| Exercise details |
Repeat the records below exactly, beginning at the first line and finishing with the line that contains "Why this movie was taken".

| Stored data |
______________________________
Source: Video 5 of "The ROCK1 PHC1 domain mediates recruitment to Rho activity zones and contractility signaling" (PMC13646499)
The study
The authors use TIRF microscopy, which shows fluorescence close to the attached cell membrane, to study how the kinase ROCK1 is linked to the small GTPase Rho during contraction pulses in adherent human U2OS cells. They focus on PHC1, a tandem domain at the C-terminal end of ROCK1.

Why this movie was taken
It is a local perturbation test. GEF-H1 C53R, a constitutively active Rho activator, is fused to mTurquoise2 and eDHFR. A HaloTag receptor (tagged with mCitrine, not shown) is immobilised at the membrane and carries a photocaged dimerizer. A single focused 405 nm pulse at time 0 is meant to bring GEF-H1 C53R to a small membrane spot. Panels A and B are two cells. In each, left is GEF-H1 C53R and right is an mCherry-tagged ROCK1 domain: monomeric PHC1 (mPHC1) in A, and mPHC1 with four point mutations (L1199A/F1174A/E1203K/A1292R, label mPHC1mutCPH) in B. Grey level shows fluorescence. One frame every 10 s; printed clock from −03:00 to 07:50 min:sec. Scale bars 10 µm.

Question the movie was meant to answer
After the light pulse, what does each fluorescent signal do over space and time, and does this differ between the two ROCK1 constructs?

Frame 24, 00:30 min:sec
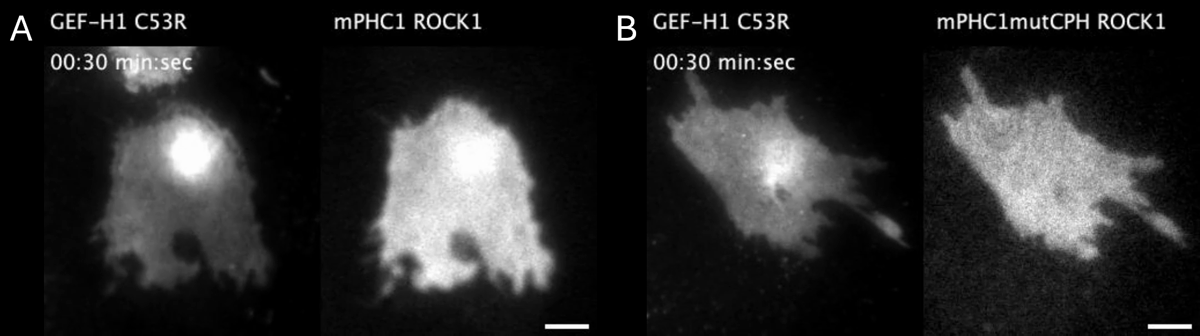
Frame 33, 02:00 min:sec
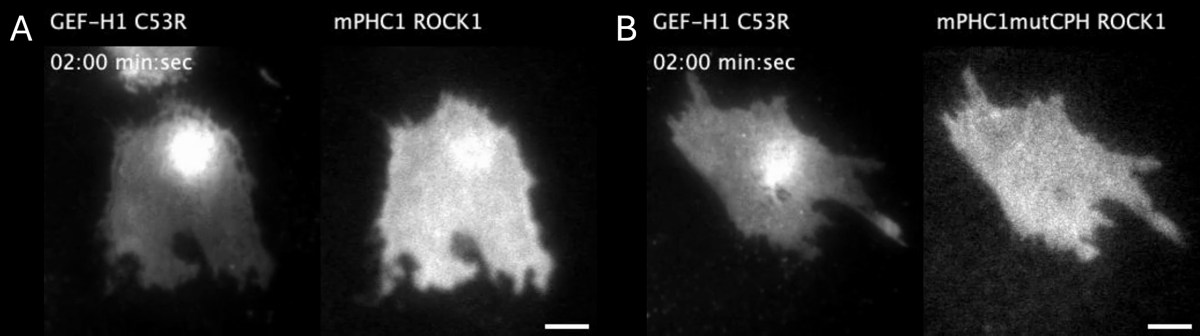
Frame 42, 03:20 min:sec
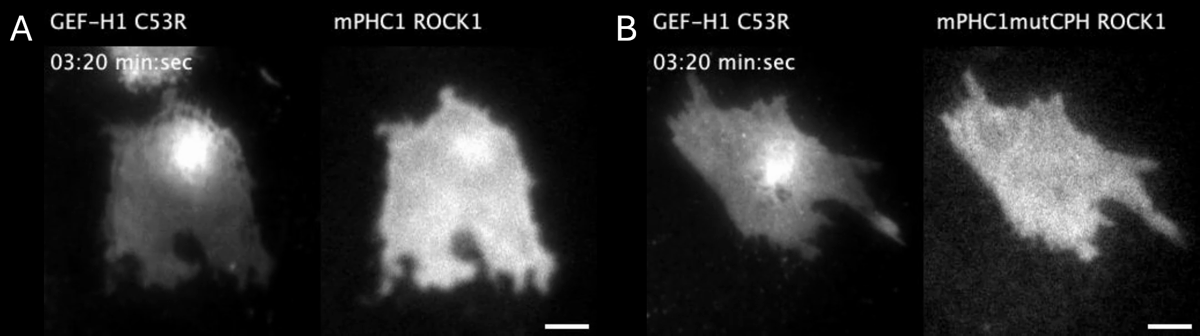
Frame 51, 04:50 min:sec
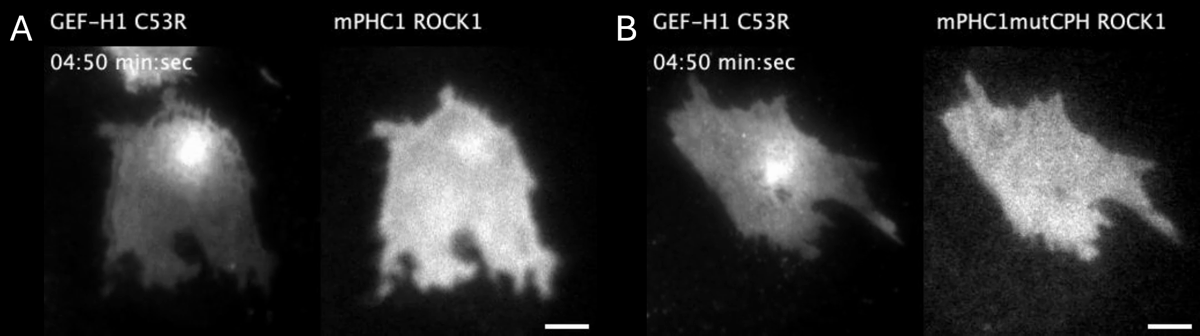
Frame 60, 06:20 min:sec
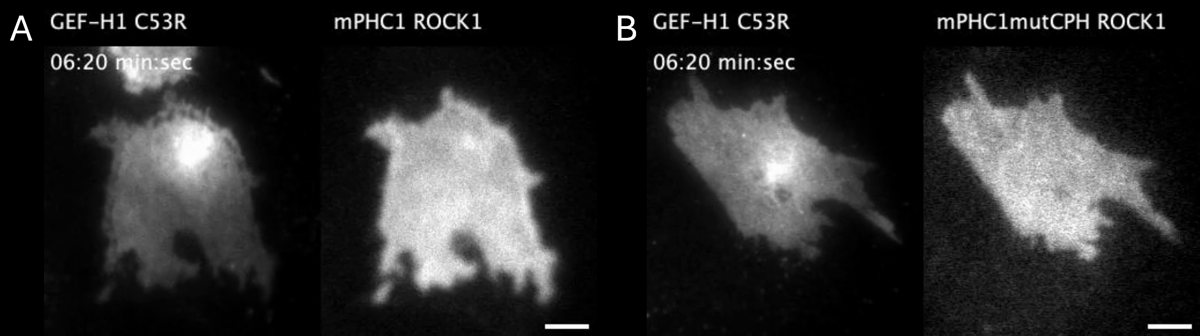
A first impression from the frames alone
Intact mPHC1 leaves a site that still holds abundant Rho activator. Frames: mPHC1 rises within about 10 s, then its core falls from about 25% to about 10% above its surroundings between 03:20 and 07:50. The activator flank stays about 1.9-2-fold above rest. mPHC1 elsewhere stays nearly level, so bleaching is a poor explanation. The tail therefore behaves as an adapting readout and not as a proportional copy of activator. Known: acute GEF-H1 C53R recruitment gives a fast Rho rise and a slower decay, attributed to myosin feedback (PMC7710677). Inference: Rho activity is falling. Alternatives are loss of a second membrane cue, competition for active Rho by full-length ROCK, other effectors or the GEF's own PH domain, or local bleaching of immobile bound protein.

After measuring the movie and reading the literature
ROCK1 domain leaves while the Rho activator stays
In the one cell shown, a ROCK1 fragment gathers within seconds where a Rho activator is pulled to the membrane, then mostly leaves over eight minutes although much of the activator remains, a transient response that the authors themselves report.

The cause of this decay cannot be tested in this movie: there is no Rho sensor, no myosin and no inhibitor, and only one cell shows intact mPHC1. What can be tested is whether the probe really leaves a site that keeps its activator. In that one cell it does.

The ROCK1 fragment mPHC1 brightens within the first frames after the pulse. Both cores are clipped early, so I measured rings around them. At 22-26 pixels, the activator excess goes from 132 to 97 grey levels while the mPHC1 excess goes from 38 to -5, with pre-pulse scatter near 1. Further out, at 40-44 pixels, the activator even rises slightly (1.49 to 1.54-fold) while mPHC1 falls from 1.7% above rest to 2.1% below. Loss of activator therefore cannot be the main reason. Same-size rings elsewhere in the cell stay level, which speaks against general bleaching or focus drift. The mutant fragment in cell B never rises and its core does not fall.

The likeliest reading is that mPHC1 follows local Rho activity, which rises and then declines under slow negative feedback. With the same tethered activator in the same cell line, a Rhotekin sensor peaked quickly and decayed slowly, and myosin arrived over minutes (PMC7710677). Rho also adapts in U2OS cells under a sustained Rac input (PMC10724141). In spontaneous pulses, mPHC1 and the Rho sensor follow the activator alike, with no lag, though this does not separate the rivals. Against certainty, the authors' pull-downs detected only unspecific interactions, mPHC1 falls fully to rest in the flank, and loss of another membrane cue or competition for active Rho is not excluded. Recruited proteins in Video 9 mostly persist for six minutes, although two of the three measured fade slightly.

The finding is not new. The source paper says the mPHC1 response 'is only transient (Fig 3L)' and links it to transient Rho activity. I could read the legend but no figure image was available; the blot supplement concerns another experiment.

One detail was not found in the passages I read: the mPHC1 zone narrows from 21.3 to 11.5 pixels half-width, the rim decaying first, while the activator patch widens. A single constant subtracted from the earlier profile, with a floor, reproduces this, so it need not mean a new mechanism. A Rho sensor beside mPHC1 in unclipped images, with and without myosin inhibition, would decide the cause.

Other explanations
1) GEF spreading or loss. For: the fitted GEF amplitude falls by about a third and the GEF patch widens; recruited proteins also fade slightly in V9C (247 to 235) and V9D (241 to about 220). Against: mPHC1 falls at rings where GEF is level or rises. As the main cause about 5%.
2) Loss of a second membrane cue, or competition for active Rho by full-length ROCK or other effectors. For: PHC1 has charge-based lipid binding and unspecific pull-downs. Against: nothing direct. About 18%.
3) Local bleaching of bound mPHC1. Against: other rings flat; exchange with a large unbound pool is inferred, not measured. About 2%.
4) Membrane lifting or thinning from the TIRF field. For: the flank ends about 3% below rest. Against: too small, and GEF stays high at the same place. The mutant core in cell B does not fall (179 to 184); its core-to-far ratio drops only because the surroundings rise (170 to 182), so it is no support. About 3%.
5) Clipping hides the peak and therefore understates the fall. Rejected.
About 2% is left for causes not considered.

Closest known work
PMC13646499 (source, opened in parts): same movie, same transient, same explanation. Nearest independent paper opened: PMC7710677 (Kamps 2020, opened in parts): same tethered GEF-H1 C53R in U2OS; Rhotekin sensor peaks quickly and decays slowly to a lower level, explained by delayed negative feedback; differs in probe. PMC10724141 (opened in parts): photoactivated Rac gives Rho responses that adapt during sustained input in U2OS and A431 cells, with myosin feedback as one proposed cause; differs in the input. PMC12113259 (search result only, not opened). Kowalczyk 2022, cited by the source, was not found under that name. Left as possibly new: only the narrowing of the mPHC1 zone in one cell.

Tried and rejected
First Gaussian fit had a stuck background parameter from 32-bit numbers and was replaced. The free-width fit gave 21 to 8 px for mPHC1, but it starts in clipped frames; the less clipped half-width (21.3 to 11.5 px) is preferred. Neighbour cell and debris failed as flicker references. The automatic mPHC1 centre in a check landed on a cell edge and was discarded. Lag analysis gave zero for both probes and does not separate the rivals. An earlier idea that the mutant cell loses signal at the core was wrong: its core is level and its surroundings rise. A static function of GEF level was tested and rejected: at rings with level or rising GEF, mPHC1 still falls.
______________________________
| Response to this task |
Source: Video 5 of "The ROCK1 PHC1 domain mediates recruitment to Rho activity zones and contractility signaling" (PMC13646499)
The study
The authors use TIRF microscopy, which shows fluorescence close to the attached cell membrane, to study how the kinase ROCK1 is linked to the small GTPase Rho during contraction pulses in adherent human U2OS cells. They focus on PHC1, a tandem domain at the C-terminal end of ROCK1.

Why this movie was taken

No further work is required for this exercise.